Using the listing below, print exactly everything from the line with "Question the movie was meant to answer" down to the line with "Continued from: Frame 181, 54.0 s", both included, and nothing more.

─── RECORDED INFORMATION ───

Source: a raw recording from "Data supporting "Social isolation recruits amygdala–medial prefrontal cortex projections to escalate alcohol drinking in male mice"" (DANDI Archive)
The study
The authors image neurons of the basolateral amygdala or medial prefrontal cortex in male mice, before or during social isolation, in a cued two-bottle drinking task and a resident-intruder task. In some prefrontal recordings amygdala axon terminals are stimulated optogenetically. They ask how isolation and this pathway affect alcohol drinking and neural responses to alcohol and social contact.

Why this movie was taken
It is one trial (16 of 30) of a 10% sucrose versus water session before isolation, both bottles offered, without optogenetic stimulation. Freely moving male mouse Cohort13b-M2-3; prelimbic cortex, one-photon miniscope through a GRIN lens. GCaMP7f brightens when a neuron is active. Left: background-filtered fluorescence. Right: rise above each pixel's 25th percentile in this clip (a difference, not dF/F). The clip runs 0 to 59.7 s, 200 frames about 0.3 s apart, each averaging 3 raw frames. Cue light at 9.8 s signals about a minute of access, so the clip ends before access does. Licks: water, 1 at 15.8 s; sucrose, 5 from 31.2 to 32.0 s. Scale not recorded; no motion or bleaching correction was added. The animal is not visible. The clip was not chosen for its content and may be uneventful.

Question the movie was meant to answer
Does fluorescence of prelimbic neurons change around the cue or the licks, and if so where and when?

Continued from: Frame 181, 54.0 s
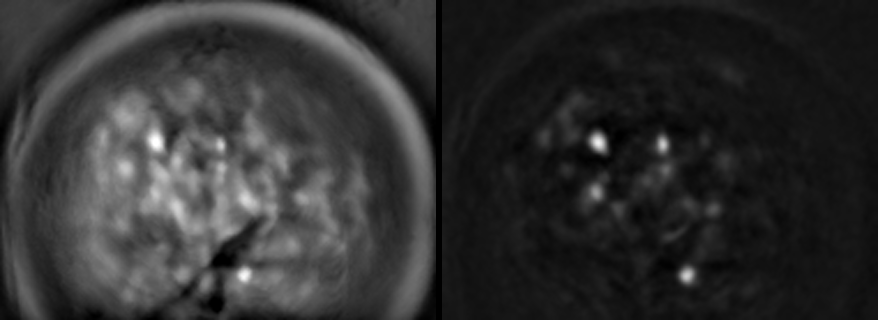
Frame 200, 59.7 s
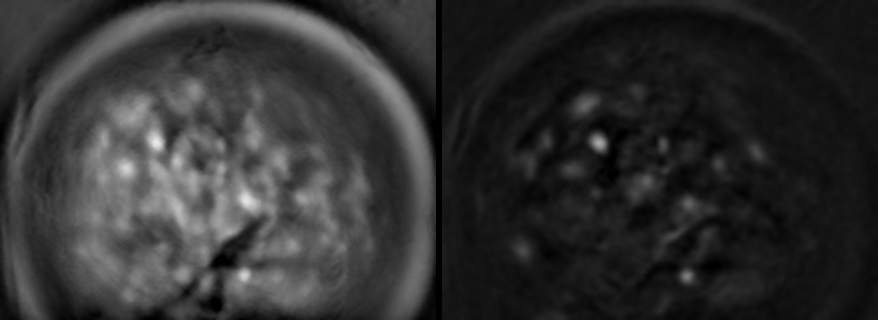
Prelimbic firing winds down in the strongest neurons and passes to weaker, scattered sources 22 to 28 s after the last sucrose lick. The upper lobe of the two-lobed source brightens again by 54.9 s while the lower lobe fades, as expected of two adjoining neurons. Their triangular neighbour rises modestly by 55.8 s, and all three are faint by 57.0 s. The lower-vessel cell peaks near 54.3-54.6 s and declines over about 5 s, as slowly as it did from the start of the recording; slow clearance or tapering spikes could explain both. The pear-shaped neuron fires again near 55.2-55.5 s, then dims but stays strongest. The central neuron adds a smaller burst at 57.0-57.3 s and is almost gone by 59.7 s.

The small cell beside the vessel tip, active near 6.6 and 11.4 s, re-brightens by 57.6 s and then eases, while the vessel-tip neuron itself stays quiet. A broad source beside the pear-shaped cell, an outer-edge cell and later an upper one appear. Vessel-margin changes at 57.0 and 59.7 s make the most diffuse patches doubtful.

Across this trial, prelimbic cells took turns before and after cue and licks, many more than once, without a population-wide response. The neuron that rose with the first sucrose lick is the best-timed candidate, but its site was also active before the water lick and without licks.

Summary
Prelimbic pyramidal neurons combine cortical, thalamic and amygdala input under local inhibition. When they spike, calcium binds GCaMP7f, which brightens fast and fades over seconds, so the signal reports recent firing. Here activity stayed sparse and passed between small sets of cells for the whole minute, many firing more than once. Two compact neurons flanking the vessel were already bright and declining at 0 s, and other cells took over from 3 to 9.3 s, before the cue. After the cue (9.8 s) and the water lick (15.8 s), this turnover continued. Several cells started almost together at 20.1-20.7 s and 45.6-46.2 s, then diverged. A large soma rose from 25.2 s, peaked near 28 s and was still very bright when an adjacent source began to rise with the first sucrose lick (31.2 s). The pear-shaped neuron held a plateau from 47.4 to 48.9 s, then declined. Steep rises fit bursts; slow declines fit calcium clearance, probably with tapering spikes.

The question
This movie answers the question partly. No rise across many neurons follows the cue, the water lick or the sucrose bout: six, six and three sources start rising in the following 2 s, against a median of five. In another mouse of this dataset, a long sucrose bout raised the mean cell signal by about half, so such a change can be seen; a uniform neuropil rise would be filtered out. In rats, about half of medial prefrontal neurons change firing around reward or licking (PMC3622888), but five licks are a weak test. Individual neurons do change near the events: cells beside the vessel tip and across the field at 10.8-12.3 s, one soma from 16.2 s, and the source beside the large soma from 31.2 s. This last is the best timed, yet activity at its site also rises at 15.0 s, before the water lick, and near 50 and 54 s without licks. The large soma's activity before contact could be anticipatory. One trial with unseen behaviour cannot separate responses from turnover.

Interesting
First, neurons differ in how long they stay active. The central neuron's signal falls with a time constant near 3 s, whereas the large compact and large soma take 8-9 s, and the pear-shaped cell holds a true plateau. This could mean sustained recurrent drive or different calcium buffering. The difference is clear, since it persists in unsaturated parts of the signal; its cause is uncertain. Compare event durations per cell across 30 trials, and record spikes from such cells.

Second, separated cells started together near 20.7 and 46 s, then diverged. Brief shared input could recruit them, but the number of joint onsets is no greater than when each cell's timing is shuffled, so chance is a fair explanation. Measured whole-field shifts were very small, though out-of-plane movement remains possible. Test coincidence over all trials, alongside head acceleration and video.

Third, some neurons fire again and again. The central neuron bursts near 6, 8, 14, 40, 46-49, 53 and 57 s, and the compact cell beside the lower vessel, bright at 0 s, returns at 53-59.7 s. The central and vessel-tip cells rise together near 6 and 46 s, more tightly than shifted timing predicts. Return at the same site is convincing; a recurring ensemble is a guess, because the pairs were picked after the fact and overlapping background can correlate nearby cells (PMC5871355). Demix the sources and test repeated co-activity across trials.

───

WRITTEN RESPONSE:
Question the movie was meant to answer
Does fluorescence of prelimbic neurons change around the cue or the licks, and if so where and when?

Continued from: Frame 181, 54.0 s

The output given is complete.